> [REQUIRED ACTION]: The required output is the line containing "Calcium input now" and every line after it, transcribed exactly through the end of the data below.

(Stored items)
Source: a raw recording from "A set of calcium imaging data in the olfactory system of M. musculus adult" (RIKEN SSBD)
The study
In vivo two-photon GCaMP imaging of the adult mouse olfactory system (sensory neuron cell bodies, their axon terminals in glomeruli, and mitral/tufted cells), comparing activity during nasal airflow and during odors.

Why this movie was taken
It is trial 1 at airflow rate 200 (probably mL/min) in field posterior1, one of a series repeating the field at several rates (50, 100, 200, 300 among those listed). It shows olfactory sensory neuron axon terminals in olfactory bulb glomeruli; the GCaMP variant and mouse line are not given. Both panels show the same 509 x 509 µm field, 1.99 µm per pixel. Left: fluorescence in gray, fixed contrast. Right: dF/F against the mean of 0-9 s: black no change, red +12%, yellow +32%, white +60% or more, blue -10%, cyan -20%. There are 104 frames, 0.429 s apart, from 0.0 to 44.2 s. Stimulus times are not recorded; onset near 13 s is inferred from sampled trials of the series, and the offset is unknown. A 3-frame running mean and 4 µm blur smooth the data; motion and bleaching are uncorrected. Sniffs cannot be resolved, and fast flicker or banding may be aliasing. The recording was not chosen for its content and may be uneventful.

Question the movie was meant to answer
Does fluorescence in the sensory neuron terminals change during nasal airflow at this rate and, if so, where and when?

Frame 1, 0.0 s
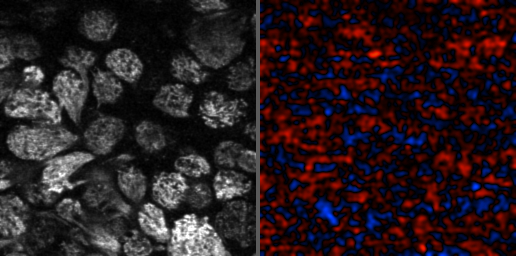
Olfactory sensory neurons send their axons from the nose to the olfactory bulb, where axons carrying the same odorant receptor generally converge on the same few glomeruli. Here those terminals form some thirty compact, mostly rounded glomeruli, many 60-90 µm across. Several taper into streaks that are probably incoming axon bundles. The mottled interior fits labelled terminals interwoven with unlabelled mitral, tufted and periglomerular dendrites, and the dark gaps probably hold juxtaglomerular cell bodies and vessels.

When spikes reach the terminals, calcium enters through voltage-gated channels, triggers glutamate release and brightens GCaMP. The signal therefore reports presynaptic input to each glomerulus. In other work, many sensory neurons also respond to mechanical force, so airflow without added odor could drive some glomeruli; the experiment asks which ones, and when.

For now the terminals appear to be at rest. The dF/F map shows weak, mixed fluctuations and horizontal bands that cross glomeruli and gaps alike, more like noise, motion or aliasing than input to particular glomeruli. One small glomerulus near the lower-left axon bundles sits slightly below its baseline mean, through either lower calcium or slight tissue movement. Resting brightness differs among glomeruli, but expression, axon density and depth could explain that as well as activity.

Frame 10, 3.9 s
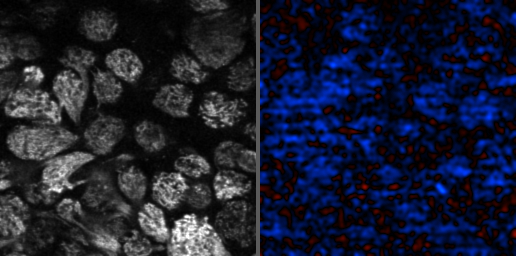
The sensory terminals remain in their resting range, drifting together rather than responding glomerulus by glomerulus. From about 0.9 to 1.7 s most of the field sits a few percent above the baseline mean. It passes through it near 2.6 s and lies slightly below it by 3.4-3.9 s, mostly within about 10%. The dip is clearer over several glomeruli than in the wide central gap, so some of it may be real: breathing-driven input in many axons could wax and wane, or presynaptic inhibition by periglomerular cells could briefly limit calcium entry. A small focus shift, bleaching or aliased breathing would look much the same, and the dip also spills across glomerular borders.

Two neighbouring bright glomeruli in the lower centre rise slightly more than the rest at 1.3-1.7 s, then lose most of that rise, perhaps through spontaneous firing. The low patch near the lower-left axon bundles has also faded, so it was a passing fluctuation. This drift sets the size that an airflow response must exceed.

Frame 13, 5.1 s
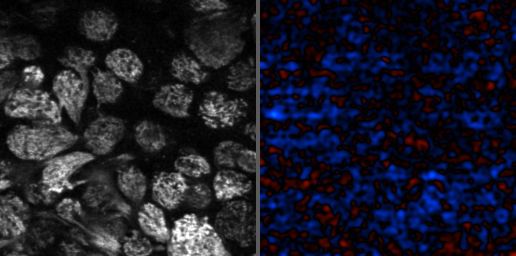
The sensory terminals climb back toward their resting level, with no sign yet of an airflow response. The shallow dip persists at 4.3 s, lightens by 4.7 s and has mostly broken up into weak, mixed fluctuations by 5.1 s. At 4.3 s it roughly matches the outlines of a coarsely mottled glomerulus on the right and the small round one near the centre. This slightly favours a real fall in terminal calcium, perhaps as breathing-driven input or presynaptic inhibition varied. A focus shift remains possible, because it would also dim bright glomeruli more visibly than the dark gaps.

As the small central glomerulus recovers, its upper-left side is still low at 4.7 s while its lower-right edge starts to rise, and that edge stands out weakly at 5.1 s. Opposite changes on two sides suggest slight tissue movement more than axon firing. The low streak remaining along the left edge is a horizontal band, so it is also weak evidence for reduced input.

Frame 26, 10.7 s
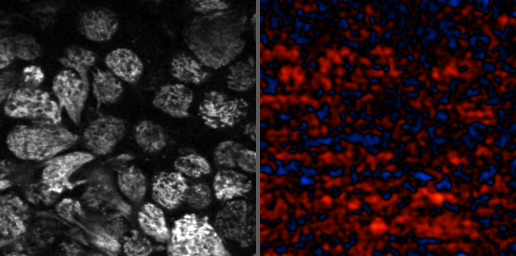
The sensory terminals shift together from around their baseline mean to slightly above it, probably before the airflow begins. Weak, mixed fluctuations persist through 6.9 s, small rises appear across the left and centre by 7.7 s, and much of the field is raised by 9.0-10.7 s, mostly by no more than about 10%.

By 10.7 s some of the rise roughly matches individual glomeruli, including the small bright one at upper left and the coarsely mottled ones at right, while the large dim glomerulus at upper right hardly changes. Slightly stronger breathing-driven firing, or less presynaptic inhibition, could therefore be raising terminal calcium. But the rise also crosses gaps in horizontal bands, and its strongest spots lie beside glomeruli or at their borders, where slight movement or low baseline signal can inflate dF/F.

A brief low strip at 7.7 s follows glomerular edges and is gone by 9.0 s, which favours movement over inhibition. The rise is gradual and about as small as the earlier drift, so it is not yet evidence of an airflow response.

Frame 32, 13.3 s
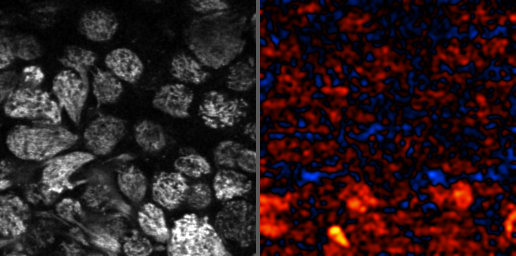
Selected sensory axons now appear to start driving their glomeruli. The earlier diffuse rise fades into mixed fluctuations by 12.0-12.4 s. Then, between 12.9 and 13.3 s, GCaMP signal jumps in several distinct glomeruli: the dim one below the bright curved glomerulus, the small dim one between two bright glomeruli at lower right, and the one at the lower-left edge. A compact site beside the lower-left axon bundles rises most, to about 30%, and another rises at the lower-right edge.

The rise is faster, larger and better matched to glomeruli than the earlier drift, so calcium entry with incoming spikes is more likely than movement. It fits airflow near the inferred onset, acting through force on the sensory neurons or trace odor, which this trial cannot separate.

The large bright lower glomerulus barely changes, so input looks selective, although dim glomeruli yield larger dF/F. The upper glomeruli remain near baseline, but line-by-line scanning may have caught the onset only in the lower rows.

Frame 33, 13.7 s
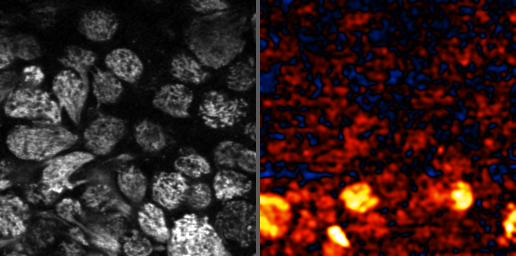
The axons serving the same few glomeruli are now driven much harder, and calcium in their terminals keeps climbing. The dim glomerulus below the bright curved one and the small one at lower right go from roughly 10-15% to about 30-50% above baseline, the compact site beside the axon bundles approaches or exceeds 60% at its centre, and the glomeruli at the lower-left and lower-right edges also strengthen. The signal fills glomerular outlines and stops sharply at their borders, as expected when axons sharing a receptor fire together. The steady climb probably combines calcium and GCaMP build-up over spikes with the running mean, which blurs a sudden onset.

The upper glomeruli still stay within their earlier drift a full frame later, which weakens my suggestion that scan timing hid their onset. The lower-left glomerulus is fairly bright at rest, so low baseline alone does not explain the pattern. Its rise is uneven, stronger along its upper rim and lower part, perhaps because responsive axons or tissue depth vary within it.

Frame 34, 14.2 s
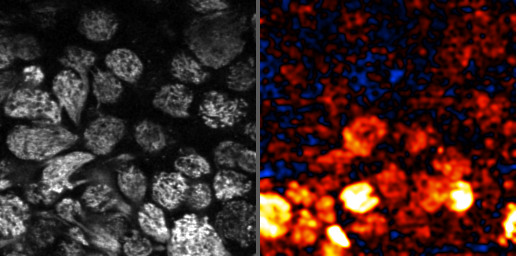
More sensory axon populations now join the response, while those that led it keep accumulating terminal calcium. The dim glomerulus below the bright curved one and the small lower-right one reach or pass 60%, where the dF/F display saturates, but their unclipped fluorescence is still climbing; the lower-left one reaches about 40-55%. A round mid-field glomerulus rises to roughly 10-20%, with weaker rises in the small central one, the tapered one at lower centre, the bright mottled one at lower right and two small ones near the axon bundles.

The weaker rises follow individual glomeruli, and near-baseline tissue separates several from the strongest responders, so scattered light or movement is less likely than added input. These axons were probably driven more weakly or later, perhaps because their receptors differ in sensitivity to force or trace odor. The mid-field glomerulus rises less at its core, perhaps because it has fewer responsive terminals there. Most upper glomeruli still show no clear response.

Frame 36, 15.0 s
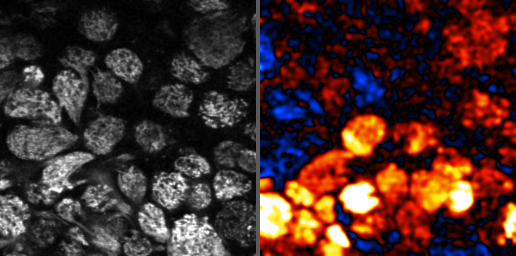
Recruitment of sensory axons keeps widening, while a few neighbouring glomeruli begin to lose signal. The mid-field glomerulus climbs to about 20-40%, the tapered and bright mottled lower-right ones to just over 20%, and the small central one to about 10%, or 25% at its strongest part. The bright curved glomerulus now fills its outline at about 12%, and the large dim upper-right one and a coarsely mottled one below it rise weakly. These slower rises probably reflect weaker drive or fewer responsive axons. The first responders have stopped climbing or nearly so, as drive and adaptation begin to balance.

The mid-field glomerulus's core has filled in, so sparse responsive terminals there no longer explain its earlier lag well. Its lower-left crescent is now strongest, perhaps where another axon population overlaps.

A dim glomerulus cut by the left edge, the mottled left one and a dim upper-centre one sink about 4-7% below baseline, and the large elongated left one begins to follow. Reduced resting or breathing-driven firing could lower their calcium. Presynaptic inhibition from neighbours is also possible, although in other work GABA-B control of these terminals is largely confined within each glomerulus (PMC7335155). The dips are still within the earlier drift, so movement remains possible.

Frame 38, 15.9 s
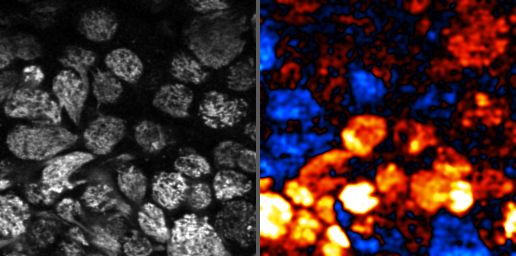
Calcium input now diverges: the strongest sensory axons hold most of their response while a separate set of glomeruli falls below rest. The dips in the left-edge, mottled left and dim upper-centre glomeruli deepen to about 8-11%, and the elongated left one reaches about 6%. The large bright lower glomerulus, which barely responded, joins them, and a mottled one at right of centre starts to dip.

These dips now fill glomerular outlines and end sharply against the still-raised curved glomerulus, so I now favour a real fall in terminal calcium over drift, though a focus shift could still contribute. Airflow may reduce those axons' resting or breathing-driven firing. In other work, GABA released by periglomerular cells also acts on presynaptic GABA-B receptors to limit calcium entry (PMC13223235), but mainly within the glomerulus that is driven (PMC7335155). These glomeruli show no rise of their own to trigger such inhibition.

The leading glomeruli stay clipped or nearly so in dF/F, but their fluorescence has started to slip from its peak. The mid-field and small central ones ease slightly, and the elongated lower-centre one loses its weak rise, perhaps through adaptation. The large dim upper-right glomerulus stays raised.

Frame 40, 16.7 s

> [RESPONSE BELOW]:
Calcium input now diverges: the strongest sensory axons hold most of their response while a separate set of glomeruli falls below rest. The dips in the left-edge, mottled left and dim upper-centre glomeruli deepen to about 8-11%, and the elongated left one reaches about 6%. The large bright lower glomerulus, which barely responded, joins them, and a mottled one at right of centre starts to dip.

These dips now fill glomerular outlines and end sharply against the still-raised curved glomerulus, so I now favour a real fall in terminal calcium over drift, though a focus shift could still contribute. Airflow may reduce those axons' resting or breathing-driven firing. In other work, GABA released by periglomerular cells also acts on presynaptic GABA-B receptors to limit calcium entry (PMC13223235), but mainly within the glomerulus that is driven (PMC7335155). These glomeruli show no rise of their own to trigger such inhibition.

The leading glomeruli stay clipped or nearly so in dF/F, but their fluorescence has started to slip from its peak. The mid-field and small central ones ease slightly, and the elongated lower-centre one loses its weak rise, perhaps through adaptation. The large dim upper-right glomerulus stays raised.

Frame 40, 16.7 s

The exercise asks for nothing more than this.